▸ **What the task asks**: Please transcribe all of the entries exactly, leaving out any images.

▸ **Data**:
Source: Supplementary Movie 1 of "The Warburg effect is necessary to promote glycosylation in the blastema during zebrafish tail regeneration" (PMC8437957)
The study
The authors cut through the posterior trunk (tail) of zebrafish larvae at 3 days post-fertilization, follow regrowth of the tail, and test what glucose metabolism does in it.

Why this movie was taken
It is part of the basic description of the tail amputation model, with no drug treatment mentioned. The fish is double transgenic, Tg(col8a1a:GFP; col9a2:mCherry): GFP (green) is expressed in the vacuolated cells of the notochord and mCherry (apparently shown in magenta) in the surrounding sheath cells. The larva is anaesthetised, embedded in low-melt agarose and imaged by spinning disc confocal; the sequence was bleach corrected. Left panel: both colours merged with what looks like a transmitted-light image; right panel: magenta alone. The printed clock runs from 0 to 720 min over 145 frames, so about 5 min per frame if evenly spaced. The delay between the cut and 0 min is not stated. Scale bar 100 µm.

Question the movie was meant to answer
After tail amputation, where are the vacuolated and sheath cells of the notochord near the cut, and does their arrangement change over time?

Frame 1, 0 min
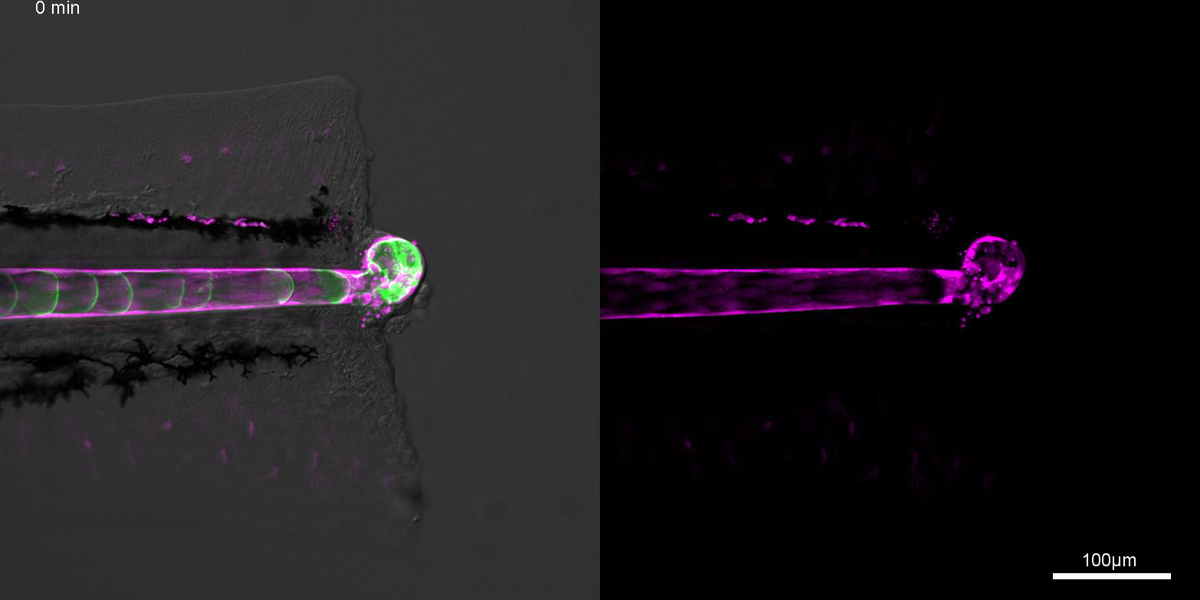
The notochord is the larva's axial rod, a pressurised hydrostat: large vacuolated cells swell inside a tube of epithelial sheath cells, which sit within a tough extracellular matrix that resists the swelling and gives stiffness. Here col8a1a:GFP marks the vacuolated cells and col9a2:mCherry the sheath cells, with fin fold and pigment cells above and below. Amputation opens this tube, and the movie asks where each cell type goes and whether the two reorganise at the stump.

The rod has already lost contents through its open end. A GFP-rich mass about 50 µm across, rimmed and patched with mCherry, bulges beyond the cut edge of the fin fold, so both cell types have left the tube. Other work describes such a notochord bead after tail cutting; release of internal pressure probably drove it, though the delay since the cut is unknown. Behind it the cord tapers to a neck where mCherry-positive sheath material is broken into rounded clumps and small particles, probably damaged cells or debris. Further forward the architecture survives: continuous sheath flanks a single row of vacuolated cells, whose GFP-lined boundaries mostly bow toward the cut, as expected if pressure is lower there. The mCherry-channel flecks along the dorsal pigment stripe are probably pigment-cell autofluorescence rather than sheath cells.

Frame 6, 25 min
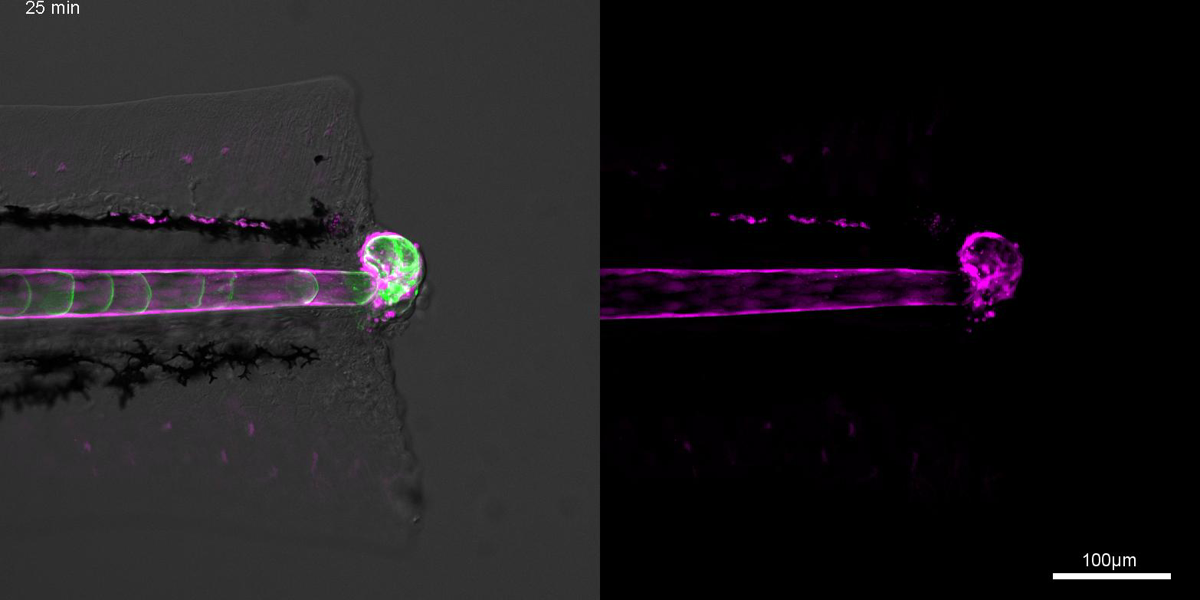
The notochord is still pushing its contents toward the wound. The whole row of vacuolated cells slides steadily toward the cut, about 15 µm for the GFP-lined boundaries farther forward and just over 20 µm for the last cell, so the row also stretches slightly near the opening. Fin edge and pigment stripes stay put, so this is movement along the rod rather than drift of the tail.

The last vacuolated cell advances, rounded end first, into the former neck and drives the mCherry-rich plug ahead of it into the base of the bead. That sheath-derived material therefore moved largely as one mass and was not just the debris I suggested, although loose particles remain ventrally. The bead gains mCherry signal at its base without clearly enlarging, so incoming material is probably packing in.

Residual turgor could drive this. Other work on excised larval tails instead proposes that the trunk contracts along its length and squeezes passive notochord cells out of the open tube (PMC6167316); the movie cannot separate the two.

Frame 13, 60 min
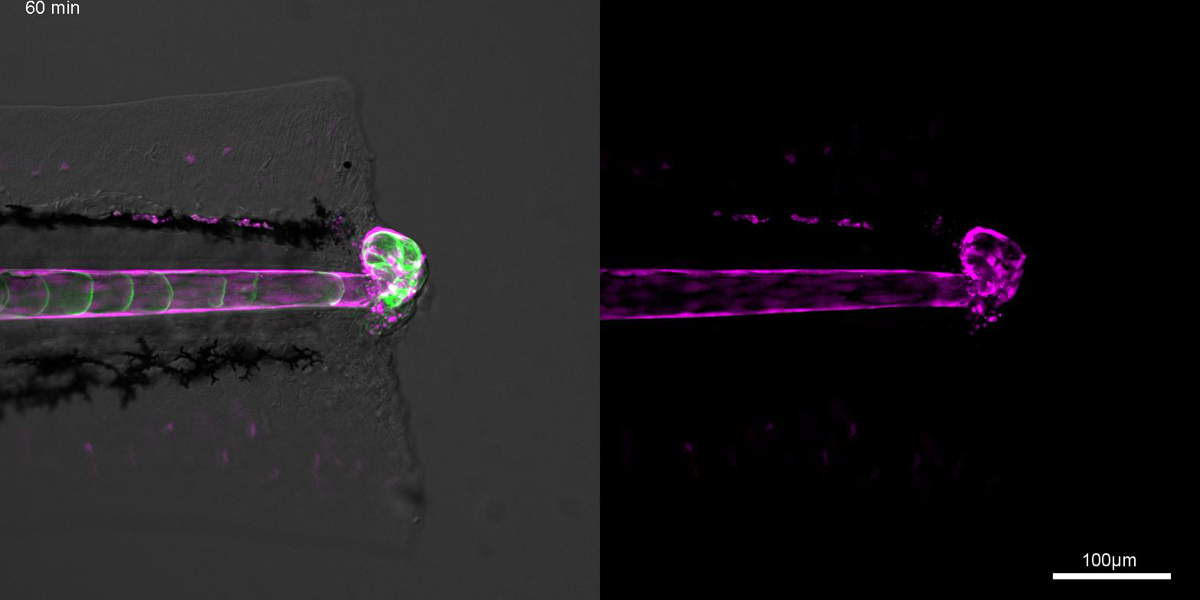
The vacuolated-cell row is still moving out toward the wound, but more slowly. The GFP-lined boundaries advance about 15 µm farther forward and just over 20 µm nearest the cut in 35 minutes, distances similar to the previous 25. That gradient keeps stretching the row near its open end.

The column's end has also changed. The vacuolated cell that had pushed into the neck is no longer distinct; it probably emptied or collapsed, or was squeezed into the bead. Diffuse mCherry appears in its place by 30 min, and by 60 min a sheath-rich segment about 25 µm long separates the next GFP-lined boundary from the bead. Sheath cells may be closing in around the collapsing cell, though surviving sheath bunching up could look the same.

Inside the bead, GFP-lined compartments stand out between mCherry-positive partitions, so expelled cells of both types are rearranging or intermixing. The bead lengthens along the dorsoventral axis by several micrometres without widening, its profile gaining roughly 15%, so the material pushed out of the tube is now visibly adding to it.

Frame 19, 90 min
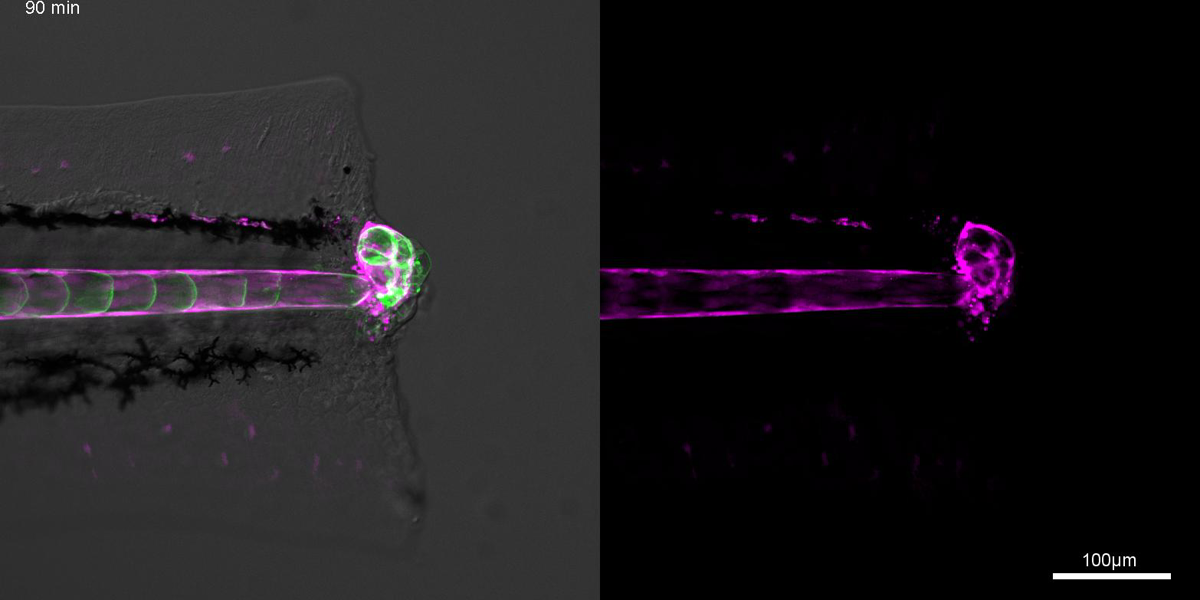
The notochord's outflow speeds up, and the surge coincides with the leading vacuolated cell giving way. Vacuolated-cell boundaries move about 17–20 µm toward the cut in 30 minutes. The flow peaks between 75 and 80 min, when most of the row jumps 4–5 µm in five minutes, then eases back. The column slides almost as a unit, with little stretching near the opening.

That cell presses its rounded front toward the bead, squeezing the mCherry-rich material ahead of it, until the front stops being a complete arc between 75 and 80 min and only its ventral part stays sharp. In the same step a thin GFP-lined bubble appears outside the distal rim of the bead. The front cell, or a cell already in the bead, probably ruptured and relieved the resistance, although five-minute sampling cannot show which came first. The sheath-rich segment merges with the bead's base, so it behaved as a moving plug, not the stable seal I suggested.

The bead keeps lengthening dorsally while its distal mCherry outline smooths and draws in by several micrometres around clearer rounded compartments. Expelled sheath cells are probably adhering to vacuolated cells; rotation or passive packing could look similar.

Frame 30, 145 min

▸ **Response to this exercise**:
Source: Supplementary Movie 1 of "The Warburg effect is necessary to promote glycosylation in the blastema during zebrafish tail regeneration" (PMC8437957)
The study
The authors cut through the posterior trunk (tail) of zebrafish larvae at 3 days post-fertilization, follow regrowth of the tail, and test what glucose metabolism does in it.

Why this movie was taken
It is part of the basic description of the tail amputation model, with no drug treatment mentioned. The fish is double transgenic, Tg(col8a1a:GFP; col9a2:mCherry): GFP (green) is expressed in the vacuolated cells of the notochord and mCherry (apparently shown in magenta) in the surrounding sheath cells. The larva is anaesthetised, embedded in low-melt agarose and imaged by spinning disc confocal; the sequence was bleach corrected. Left panel: both colours merged with what looks like a transmitted-light image; right panel: magenta alone. The printed clock runs from 0 to 720 min over 145 frames, so about 5 min per frame if evenly spaced. The delay between the cut and 0 min is not stated. Scale bar 100 µm.

Question the movie was meant to answer
After tail amputation, where are the vacuolated and sheath cells of the notochord near the cut, and does their arrangement change over time?

Frame 1, 0 min
The notochord is the larva's axial rod, a pressurised hydrostat: large vacuolated cells swell inside a tube of epithelial sheath cells, which sit within a tough extracellular matrix that resists the swelling and gives stiffness. Here col8a1a:GFP marks the vacuolated cells and col9a2:mCherry the sheath cells, with fin fold and pigment cells above and below. Amputation opens this tube, and the movie asks where each cell type goes and whether the two reorganise at the stump.

The rod has already lost contents through its open end. A GFP-rich mass about 50 µm across, rimmed and patched with mCherry, bulges beyond the cut edge of the fin fold, so both cell types have left the tube. Other work describes such a notochord bead after tail cutting; release of internal pressure probably drove it, though the delay since the cut is unknown. Behind it the cord tapers to a neck where mCherry-positive sheath material is broken into rounded clumps and small particles, probably damaged cells or debris. Further forward the architecture survives: continuous sheath flanks a single row of vacuolated cells, whose GFP-lined boundaries mostly bow toward the cut, as expected if pressure is lower there. The mCherry-channel flecks along the dorsal pigment stripe are probably pigment-cell autofluorescence rather than sheath cells.

Frame 6, 25 min
The notochord is still pushing its contents toward the wound. The whole row of vacuolated cells slides steadily toward the cut, about 15 µm for the GFP-lined boundaries farther forward and just over 20 µm for the last cell, so the row also stretches slightly near the opening. Fin edge and pigment stripes stay put, so this is movement along the rod rather than drift of the tail.

The last vacuolated cell advances, rounded end first, into the former neck and drives the mCherry-rich plug ahead of it into the base of the bead. That sheath-derived material therefore moved largely as one mass and was not just the debris I suggested, although loose particles remain ventrally. The bead gains mCherry signal at its base without clearly enlarging, so incoming material is probably packing in.

Residual turgor could drive this. Other work on excised larval tails instead proposes that the trunk contracts along its length and squeezes passive notochord cells out of the open tube (PMC6167316); the movie cannot separate the two.

Frame 13, 60 min
The vacuolated-cell row is still moving out toward the wound, but more slowly. The GFP-lined boundaries advance about 15 µm farther forward and just over 20 µm nearest the cut in 35 minutes, distances similar to the previous 25. That gradient keeps stretching the row near its open end.

The column's end has also changed. The vacuolated cell that had pushed into the neck is no longer distinct; it probably emptied or collapsed, or was squeezed into the bead. Diffuse mCherry appears in its place by 30 min, and by 60 min a sheath-rich segment about 25 µm long separates the next GFP-lined boundary from the bead. Sheath cells may be closing in around the collapsing cell, though surviving sheath bunching up could look the same.

Inside the bead, GFP-lined compartments stand out between mCherry-positive partitions, so expelled cells of both types are rearranging or intermixing. The bead lengthens along the dorsoventral axis by several micrometres without widening, its profile gaining roughly 15%, so the material pushed out of the tube is now visibly adding to it.

Frame 19, 90 min
The notochord's outflow speeds up, and the surge coincides with the leading vacuolated cell giving way. Vacuolated-cell boundaries move about 17–20 µm toward the cut in 30 minutes. The flow peaks between 75 and 80 min, when most of the row jumps 4–5 µm in five minutes, then eases back. The column slides almost as a unit, with little stretching near the opening.

That cell presses its rounded front toward the bead, squeezing the mCherry-rich material ahead of it, until the front stops being a complete arc between 75 and 80 min and only its ventral part stays sharp. In the same step a thin GFP-lined bubble appears outside the distal rim of the bead. The front cell, or a cell already in the bead, probably ruptured and relieved the resistance, although five-minute sampling cannot show which came first. The sheath-rich segment merges with the bead's base, so it behaved as a moving plug, not the stable seal I suggested.

The bead keeps lengthening dorsally while its distal mCherry outline smooths and draws in by several micrometres around clearer rounded compartments. Expelled sheath cells are probably adhering to vacuolated cells; rotation or passive packing could look similar.

Frame 30, 145 min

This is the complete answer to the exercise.